Aristote est le fondateur de l’école péripatéticienne. Philosophe empiriste, il est avec Platon, une des deux grandes figures de la philosophie antique. Son importance dans la philosophie occidentale est immense. Redécouvert à l’époque féodale, la scolastique s’en inspirera. Le système aristotélicien dominera ainsi la pensée jusqu’au XVII° siècle, époque où la naissance des sciences expérimentales ruinera sa vision du monde.

De Socrate et de Platon dont il fut l’élève, il retient l’idée que la connaissance est la recherche du nécessaire et de l’universel et non l’opinion. Mais il récuse la théorie platonicienne des idées. Il réfutera la sophistique en fondant la logique. Mais Aristote est surtout un encyclopédiste au sens où il va assurer la totalisation du savoir de l’époque.
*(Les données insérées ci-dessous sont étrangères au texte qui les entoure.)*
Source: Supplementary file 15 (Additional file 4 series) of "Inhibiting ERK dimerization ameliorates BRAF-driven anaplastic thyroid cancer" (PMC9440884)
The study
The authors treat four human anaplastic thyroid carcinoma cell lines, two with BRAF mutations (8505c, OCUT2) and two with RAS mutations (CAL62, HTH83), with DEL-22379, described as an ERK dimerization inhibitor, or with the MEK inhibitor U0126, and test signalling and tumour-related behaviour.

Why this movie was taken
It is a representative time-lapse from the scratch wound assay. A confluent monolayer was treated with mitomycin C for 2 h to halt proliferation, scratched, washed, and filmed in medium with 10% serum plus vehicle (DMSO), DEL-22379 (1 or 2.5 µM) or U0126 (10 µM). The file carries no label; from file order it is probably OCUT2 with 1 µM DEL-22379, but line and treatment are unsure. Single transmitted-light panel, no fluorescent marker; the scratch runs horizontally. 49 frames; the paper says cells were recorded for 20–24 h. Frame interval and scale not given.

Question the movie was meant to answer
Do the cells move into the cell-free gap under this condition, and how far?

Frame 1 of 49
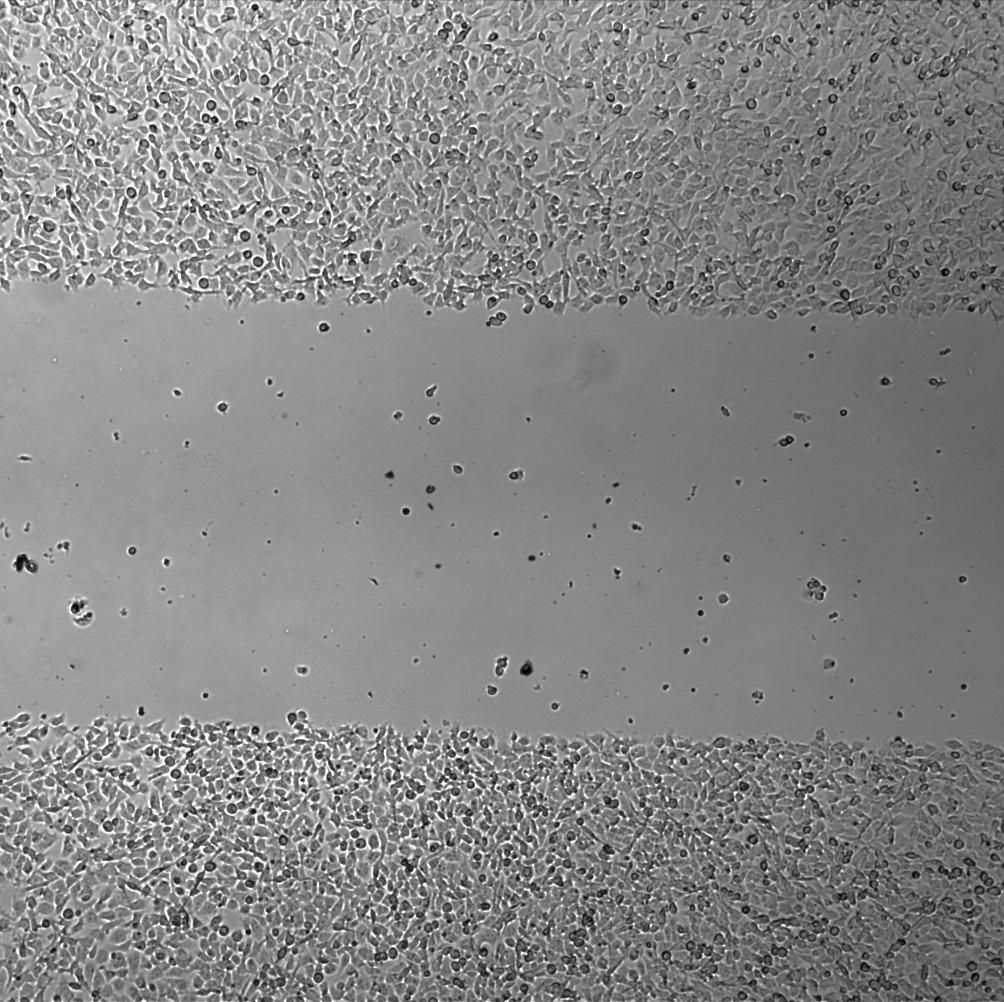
The system is a monolayer of human anaplastic thyroid carcinoma cells that has just lost its neighbours along a scratch. The cells are packed but only loosely epithelial: many are polygonal, others are spindle-shaped with small spaces between them, as expected of a dedifferentiated carcinoma with weak junctions. In other wounded monolayers, cells at a free edge polarise toward the open space, push out Rac- and Arp2/3-driven lamellipodia, grip the substrate through integrin adhesions and pull forward with actomyosin, while followers move up behind. ERK signalling, constitutively driven here by mutant BRAF or RAS, promotes this through adhesion turnover, myosin activity and motility genes. The experiment asks whether that drive survives the treatment, probably DEL-22379, which is meant to block ERK dimerization. Mitomycin C should make any closure reflect migration rather than division.

At this moment migration has barely begun. Both margins are fairly straight, the gap spans roughly two-fifths of the field's height, and it holds only rounded cells and fragments, probably left by scratching. Most border cells are compact, with only a few short pointed protrusions. Rounded, dark cells scattered through both sheets may be loosely attached, dying or arrested; one frame cannot distinguish these.

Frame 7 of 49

1.2 La vie d’Aristote Début de page

Aristote est né à Stagire, en 384 av.JC. Son père, Nicomaque, était médecin au service du roi de Macédoine, Amyntas II. Sa mère, Phestias, aurait été originaire de Chalcis en Eubée. La Macédoine est, à l’époque, la puissance politique « montante » et ses monarques tentent de s’approprier le plus possible la culture d’une Grèce qu’ils soumettront bientôt militairement et politiquement.

Aristote est très tôt orphelin et est alors élevé par un tuteur, Proxène d’Atarnée, dont il adoptera plus tard le fils Nicanor. Dans sa dix-huitième année, Aristote arrive à Athènes où il devient élève de l’Académie de Platon alors que celui-ci est en Sicile et que l’école est dirigée par le mathématicien et astronome Eudoxe. « Provincial », issu de la Macédoine méprisée et redoutée, il est plutôt laid et mauvais orateur, choses qui le rendent peu populaire.

Platon meurt et Speusippe prend la direction de l’Académie. Peut-être est-ce en réaction à cet évènement qu’Aristote et Xénocrate, qui tous deux pouvaient prétendre à la succession de Platon, se rendent dans la ville d’Atarnée. Mais peut-être ce départ d’Athènes a-t-il une autre origine: en 348, Philippe II de Macédoine conquiert Olynthe, amie d’Athènes, la rase, massacre une partie des habitants et vend le reste comme esclaves. Aristote dut se trouver en position délicate.

A Atarnée, Aristote retrouve une petite communauté platonicienne, ce qui tendrait à confirmer qu’il n’était pas sorti de l’Académie. Peu après, pour une raison inconnue, il part pour Assos, puis à Mythilène dans l’île de Lesbos. Il semble que ce séjour en Asie mineure ait été pour Aristote une époque de recherches intenses.

En 343 ou 342, Aristote est choisi par Philippe de Macédoine comme précepteur pour son fils Alexandre âgé de 13 ans. Il va donc résider à Mieza, ville où Philippe a placé son fils. Il enseigne à son royal élève la poésie et la politique.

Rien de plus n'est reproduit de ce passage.